EXERCISE DIRECTIONS: As the answer, set down the lines below from the one containing "The question" through the one containing "2. Strongly expressing", exactly and inclusively, and no others.

|---|

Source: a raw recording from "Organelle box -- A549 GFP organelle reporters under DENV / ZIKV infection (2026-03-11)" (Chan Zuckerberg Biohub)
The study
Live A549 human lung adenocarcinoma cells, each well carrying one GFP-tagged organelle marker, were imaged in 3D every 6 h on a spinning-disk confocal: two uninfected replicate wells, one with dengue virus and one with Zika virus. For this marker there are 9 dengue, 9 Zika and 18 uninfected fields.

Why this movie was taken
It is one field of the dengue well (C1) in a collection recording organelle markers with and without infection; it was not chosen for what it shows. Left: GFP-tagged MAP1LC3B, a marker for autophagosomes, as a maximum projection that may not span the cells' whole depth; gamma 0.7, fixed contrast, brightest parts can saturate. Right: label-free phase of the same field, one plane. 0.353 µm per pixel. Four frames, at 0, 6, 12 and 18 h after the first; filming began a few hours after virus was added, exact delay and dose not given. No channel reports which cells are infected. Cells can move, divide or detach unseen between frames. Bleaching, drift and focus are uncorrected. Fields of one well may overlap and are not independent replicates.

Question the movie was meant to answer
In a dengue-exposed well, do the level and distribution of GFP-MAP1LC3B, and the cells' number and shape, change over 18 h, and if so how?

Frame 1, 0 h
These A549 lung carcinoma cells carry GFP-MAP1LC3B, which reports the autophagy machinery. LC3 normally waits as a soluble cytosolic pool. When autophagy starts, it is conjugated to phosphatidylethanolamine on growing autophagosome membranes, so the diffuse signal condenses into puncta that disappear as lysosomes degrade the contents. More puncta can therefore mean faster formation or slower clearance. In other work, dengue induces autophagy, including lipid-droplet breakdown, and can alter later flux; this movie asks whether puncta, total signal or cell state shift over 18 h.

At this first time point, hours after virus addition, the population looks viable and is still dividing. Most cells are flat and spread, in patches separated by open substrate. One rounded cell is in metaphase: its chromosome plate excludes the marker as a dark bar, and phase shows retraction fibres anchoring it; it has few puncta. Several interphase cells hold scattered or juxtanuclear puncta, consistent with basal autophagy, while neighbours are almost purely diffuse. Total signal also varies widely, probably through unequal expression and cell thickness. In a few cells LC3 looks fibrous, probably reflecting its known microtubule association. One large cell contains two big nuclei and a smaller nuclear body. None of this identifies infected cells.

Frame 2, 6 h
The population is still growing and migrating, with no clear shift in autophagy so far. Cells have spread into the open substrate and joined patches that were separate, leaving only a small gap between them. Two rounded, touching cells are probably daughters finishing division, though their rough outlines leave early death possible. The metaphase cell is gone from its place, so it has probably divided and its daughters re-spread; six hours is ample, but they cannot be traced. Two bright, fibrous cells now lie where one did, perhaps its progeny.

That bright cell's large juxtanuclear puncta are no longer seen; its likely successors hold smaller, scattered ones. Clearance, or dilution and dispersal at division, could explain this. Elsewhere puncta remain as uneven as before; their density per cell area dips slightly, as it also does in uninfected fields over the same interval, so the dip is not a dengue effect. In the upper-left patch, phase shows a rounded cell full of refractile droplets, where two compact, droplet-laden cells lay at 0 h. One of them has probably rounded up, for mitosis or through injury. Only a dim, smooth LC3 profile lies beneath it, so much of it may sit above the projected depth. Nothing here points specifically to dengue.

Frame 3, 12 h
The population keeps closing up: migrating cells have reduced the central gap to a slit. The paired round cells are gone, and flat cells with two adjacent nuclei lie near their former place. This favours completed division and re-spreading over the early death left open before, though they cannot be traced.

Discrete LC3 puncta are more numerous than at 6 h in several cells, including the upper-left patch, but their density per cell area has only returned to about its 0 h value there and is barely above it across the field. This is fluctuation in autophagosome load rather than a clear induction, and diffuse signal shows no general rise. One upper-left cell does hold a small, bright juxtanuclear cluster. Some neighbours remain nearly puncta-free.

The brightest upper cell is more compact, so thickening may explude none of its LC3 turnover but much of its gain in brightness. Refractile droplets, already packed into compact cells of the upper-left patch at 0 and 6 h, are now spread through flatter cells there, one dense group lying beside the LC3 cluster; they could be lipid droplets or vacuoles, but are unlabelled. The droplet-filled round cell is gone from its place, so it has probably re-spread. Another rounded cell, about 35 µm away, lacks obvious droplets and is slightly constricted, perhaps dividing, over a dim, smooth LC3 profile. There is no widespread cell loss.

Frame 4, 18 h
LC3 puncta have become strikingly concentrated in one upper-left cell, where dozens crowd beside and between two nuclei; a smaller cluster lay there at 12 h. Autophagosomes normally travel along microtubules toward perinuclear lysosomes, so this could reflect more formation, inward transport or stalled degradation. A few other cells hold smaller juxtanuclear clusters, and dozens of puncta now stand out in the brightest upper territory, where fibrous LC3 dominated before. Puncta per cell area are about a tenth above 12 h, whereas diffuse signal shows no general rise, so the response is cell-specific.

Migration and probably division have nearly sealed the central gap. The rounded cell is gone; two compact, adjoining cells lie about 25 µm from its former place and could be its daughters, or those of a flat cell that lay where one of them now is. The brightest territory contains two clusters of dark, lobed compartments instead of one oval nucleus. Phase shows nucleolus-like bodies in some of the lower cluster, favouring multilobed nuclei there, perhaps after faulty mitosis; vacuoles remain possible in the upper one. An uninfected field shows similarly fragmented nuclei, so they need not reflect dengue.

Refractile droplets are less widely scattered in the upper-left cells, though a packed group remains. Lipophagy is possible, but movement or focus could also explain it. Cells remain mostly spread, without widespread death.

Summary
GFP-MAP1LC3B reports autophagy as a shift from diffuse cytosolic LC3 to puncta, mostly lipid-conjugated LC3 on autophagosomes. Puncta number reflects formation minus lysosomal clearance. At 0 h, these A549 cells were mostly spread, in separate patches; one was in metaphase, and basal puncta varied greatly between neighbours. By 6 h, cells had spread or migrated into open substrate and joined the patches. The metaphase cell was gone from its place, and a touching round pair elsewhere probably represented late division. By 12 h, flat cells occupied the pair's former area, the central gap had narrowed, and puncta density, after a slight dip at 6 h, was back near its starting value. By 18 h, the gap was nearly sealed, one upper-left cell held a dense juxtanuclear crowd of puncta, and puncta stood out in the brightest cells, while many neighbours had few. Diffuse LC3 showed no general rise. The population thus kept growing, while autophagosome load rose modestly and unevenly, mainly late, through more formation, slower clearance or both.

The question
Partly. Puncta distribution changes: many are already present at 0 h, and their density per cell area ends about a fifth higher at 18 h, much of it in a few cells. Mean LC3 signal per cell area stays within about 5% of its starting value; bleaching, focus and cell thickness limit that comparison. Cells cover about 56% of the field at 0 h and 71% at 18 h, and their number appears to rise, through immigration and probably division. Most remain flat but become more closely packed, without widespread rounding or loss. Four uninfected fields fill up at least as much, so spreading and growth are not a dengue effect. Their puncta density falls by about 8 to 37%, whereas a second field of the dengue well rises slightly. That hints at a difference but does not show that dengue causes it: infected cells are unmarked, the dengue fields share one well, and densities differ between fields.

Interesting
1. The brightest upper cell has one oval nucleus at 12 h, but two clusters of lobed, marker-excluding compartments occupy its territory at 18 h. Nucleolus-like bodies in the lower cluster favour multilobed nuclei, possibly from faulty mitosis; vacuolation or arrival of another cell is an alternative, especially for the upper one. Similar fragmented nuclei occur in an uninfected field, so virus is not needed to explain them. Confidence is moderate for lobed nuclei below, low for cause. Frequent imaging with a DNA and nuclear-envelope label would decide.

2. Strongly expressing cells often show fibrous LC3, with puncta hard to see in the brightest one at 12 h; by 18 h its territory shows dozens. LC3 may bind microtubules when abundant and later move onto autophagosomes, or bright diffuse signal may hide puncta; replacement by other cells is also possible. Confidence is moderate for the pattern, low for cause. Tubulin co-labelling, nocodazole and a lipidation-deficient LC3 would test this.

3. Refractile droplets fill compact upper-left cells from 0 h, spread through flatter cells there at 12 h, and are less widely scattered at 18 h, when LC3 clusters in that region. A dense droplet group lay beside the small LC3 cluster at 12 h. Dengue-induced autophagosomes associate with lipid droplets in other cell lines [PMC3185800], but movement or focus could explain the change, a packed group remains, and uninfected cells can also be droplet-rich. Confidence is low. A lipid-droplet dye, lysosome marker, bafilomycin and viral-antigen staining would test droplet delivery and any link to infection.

|---|

SOLUTION:
The question
Partly. Puncta distribution changes: many are already present at 0 h, and their density per cell area ends about a fifth higher at 18 h, much of it in a few cells. Mean LC3 signal per cell area stays within about 5% of its starting value; bleaching, focus and cell thickness limit that comparison. Cells cover about 56% of the field at 0 h and 71% at 18 h, and their number appears to rise, through immigration and probably division. Most remain flat but become more closely packed, without widespread rounding or loss. Four uninfected fields fill up at least as much, so spreading and growth are not a dengue effect. Their puncta density falls by about 8 to 37%, whereas a second field of the dengue well rises slightly. That hints at a difference but does not show that dengue causes it: infected cells are unmarked, the dengue fields share one well, and densities differ between fields.

Interesting
1. The brightest upper cell has one oval nucleus at 12 h, but two clusters of lobed, marker-excluding compartments occupy its territory at 18 h. Nucleolus-like bodies in the lower cluster favour multilobed nuclei, possibly from faulty mitosis; vacuolation or arrival of another cell is an alternative, especially for the upper one. Similar fragmented nuclei occur in an uninfected field, so virus is not needed to explain them. Confidence is moderate for lobed nuclei below, low for cause. Frequent imaging with a DNA and nuclear-envelope label would decide.

2. Strongly expressing cells often show fibrous LC3, with puncta hard to see in the brightest one at 12 h; by 18 h its territory shows dozens. LC3 may bind microtubules when abundant and later move onto autophagosomes, or bright diffuse signal may hide puncta; replacement by other cells is also possible. Confidence is moderate for the pattern, low for cause. Tubulin co-labelling, nocodazole and a lipidation-deficient LC3 would test this.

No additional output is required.